We attempted to use IMP-1 (50), which has strong hydrolysis activity towards a broad range of beta -lactams including penems, for measurement of the intact cell permeability of P. aeruginosa. We constructed a plasmid, pKMF014, in which the IMP-1 gene from pMS363 (17) was inserted into the ompF-carrying pKMF010. Furthermore, the IMP-1 gene-carrying pKMF016 was constructed from pKMF012 and used as a control.
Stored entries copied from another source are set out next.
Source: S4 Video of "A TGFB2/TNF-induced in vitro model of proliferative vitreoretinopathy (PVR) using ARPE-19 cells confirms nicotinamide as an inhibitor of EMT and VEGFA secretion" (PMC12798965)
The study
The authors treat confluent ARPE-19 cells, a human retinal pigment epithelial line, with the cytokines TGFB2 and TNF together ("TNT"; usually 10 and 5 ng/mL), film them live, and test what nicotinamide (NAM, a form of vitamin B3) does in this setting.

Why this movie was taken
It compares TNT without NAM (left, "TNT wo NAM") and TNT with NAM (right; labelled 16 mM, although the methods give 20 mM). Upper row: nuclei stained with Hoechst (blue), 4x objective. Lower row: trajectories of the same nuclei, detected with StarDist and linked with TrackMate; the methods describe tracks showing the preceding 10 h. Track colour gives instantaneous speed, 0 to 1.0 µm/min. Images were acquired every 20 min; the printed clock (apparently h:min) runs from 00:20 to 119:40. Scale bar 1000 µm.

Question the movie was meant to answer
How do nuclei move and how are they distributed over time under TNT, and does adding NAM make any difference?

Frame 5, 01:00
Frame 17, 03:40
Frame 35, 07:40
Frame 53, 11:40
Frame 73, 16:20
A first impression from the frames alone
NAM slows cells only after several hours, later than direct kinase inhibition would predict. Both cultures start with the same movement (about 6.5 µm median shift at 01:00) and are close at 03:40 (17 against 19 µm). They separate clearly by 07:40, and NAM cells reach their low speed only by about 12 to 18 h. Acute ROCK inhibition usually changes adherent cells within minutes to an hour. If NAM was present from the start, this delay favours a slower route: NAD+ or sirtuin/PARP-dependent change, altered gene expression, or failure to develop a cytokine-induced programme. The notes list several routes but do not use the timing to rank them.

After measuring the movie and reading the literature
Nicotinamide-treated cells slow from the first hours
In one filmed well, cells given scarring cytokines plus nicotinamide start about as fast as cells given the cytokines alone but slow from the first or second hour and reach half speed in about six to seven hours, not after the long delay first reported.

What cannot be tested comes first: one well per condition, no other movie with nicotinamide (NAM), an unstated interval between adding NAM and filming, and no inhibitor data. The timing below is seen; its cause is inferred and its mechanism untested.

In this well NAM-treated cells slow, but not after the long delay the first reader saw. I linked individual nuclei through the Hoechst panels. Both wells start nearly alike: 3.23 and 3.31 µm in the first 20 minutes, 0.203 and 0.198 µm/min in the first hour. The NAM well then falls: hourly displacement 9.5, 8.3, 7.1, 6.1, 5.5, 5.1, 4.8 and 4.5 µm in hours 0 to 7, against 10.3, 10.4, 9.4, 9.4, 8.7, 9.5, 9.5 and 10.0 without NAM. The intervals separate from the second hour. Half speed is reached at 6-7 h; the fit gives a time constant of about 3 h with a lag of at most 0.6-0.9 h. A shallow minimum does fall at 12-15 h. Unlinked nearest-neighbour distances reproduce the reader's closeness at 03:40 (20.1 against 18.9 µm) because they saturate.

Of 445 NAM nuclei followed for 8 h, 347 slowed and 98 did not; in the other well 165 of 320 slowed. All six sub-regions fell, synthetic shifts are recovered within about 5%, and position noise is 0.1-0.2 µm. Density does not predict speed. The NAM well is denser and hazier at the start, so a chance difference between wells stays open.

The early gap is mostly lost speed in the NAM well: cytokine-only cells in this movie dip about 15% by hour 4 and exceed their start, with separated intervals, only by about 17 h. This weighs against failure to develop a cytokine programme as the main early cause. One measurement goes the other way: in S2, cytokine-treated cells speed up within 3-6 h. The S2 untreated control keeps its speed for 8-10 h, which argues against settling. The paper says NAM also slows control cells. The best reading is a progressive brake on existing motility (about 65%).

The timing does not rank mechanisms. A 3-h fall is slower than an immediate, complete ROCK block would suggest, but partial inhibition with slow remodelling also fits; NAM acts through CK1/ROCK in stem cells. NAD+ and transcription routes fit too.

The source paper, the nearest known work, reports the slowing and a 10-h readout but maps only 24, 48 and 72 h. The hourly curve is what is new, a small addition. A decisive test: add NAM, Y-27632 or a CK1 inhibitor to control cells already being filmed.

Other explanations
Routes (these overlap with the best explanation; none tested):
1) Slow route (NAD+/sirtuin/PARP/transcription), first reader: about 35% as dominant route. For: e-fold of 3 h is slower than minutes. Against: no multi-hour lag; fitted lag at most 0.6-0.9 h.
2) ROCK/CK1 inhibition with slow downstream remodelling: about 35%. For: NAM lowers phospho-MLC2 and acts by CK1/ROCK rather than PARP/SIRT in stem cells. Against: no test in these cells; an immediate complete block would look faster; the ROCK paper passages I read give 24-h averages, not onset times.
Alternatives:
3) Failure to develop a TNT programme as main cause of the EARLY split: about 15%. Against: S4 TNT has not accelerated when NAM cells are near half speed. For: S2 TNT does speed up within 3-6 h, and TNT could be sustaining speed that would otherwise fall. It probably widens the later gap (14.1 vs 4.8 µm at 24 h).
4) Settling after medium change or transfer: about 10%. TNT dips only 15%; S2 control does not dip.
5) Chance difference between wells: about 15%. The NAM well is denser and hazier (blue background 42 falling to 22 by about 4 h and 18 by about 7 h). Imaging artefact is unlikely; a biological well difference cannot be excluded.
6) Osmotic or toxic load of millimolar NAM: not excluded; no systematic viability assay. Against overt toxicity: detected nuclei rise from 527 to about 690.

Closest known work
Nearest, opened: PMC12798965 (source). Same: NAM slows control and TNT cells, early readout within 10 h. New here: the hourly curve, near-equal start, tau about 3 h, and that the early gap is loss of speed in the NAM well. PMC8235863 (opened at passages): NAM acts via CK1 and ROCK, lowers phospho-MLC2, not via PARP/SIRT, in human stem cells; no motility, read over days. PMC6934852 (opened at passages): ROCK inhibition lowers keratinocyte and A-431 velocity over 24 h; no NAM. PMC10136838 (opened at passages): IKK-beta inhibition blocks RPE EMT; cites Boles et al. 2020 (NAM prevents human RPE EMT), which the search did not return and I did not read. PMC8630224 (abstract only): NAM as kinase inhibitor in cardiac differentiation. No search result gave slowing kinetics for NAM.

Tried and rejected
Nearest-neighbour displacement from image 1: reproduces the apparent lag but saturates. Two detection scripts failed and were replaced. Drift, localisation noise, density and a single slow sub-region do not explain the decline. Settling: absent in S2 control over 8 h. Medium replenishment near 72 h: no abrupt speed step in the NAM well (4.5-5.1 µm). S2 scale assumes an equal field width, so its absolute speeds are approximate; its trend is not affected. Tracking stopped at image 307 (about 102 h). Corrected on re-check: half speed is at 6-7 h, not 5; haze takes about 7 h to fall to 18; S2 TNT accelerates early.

Intact cell permeability experiments (46) with P. aeruginosa strains transformed with these plasmids demonstrated that the faropenem and sulopenem rates of permeability through the outer membrane of P. aeruginosa PAO1 were 30 and 10%, respectively, of that of imipenem, which possesses strong antipseudomonal activity (Table 2), and that OmpF expression increased the permeability rate of imipenem, faropenem, and sulopenem by 2.9-, 1.8-, and 5.1-fold, respectively. However, the presence of pKMF016 alone in the tested strains did not change the permeability to any agents tested. The permeability of the outer membrane was only slightly affected by either deficiency or overexpression of the MexAB-OprM efflux system (refer to KG2225/pKMF014 and OCR1/pKMF014 in Table 2), indicating that the permeability in our experimental protocol was not affected by MexAB-OprM.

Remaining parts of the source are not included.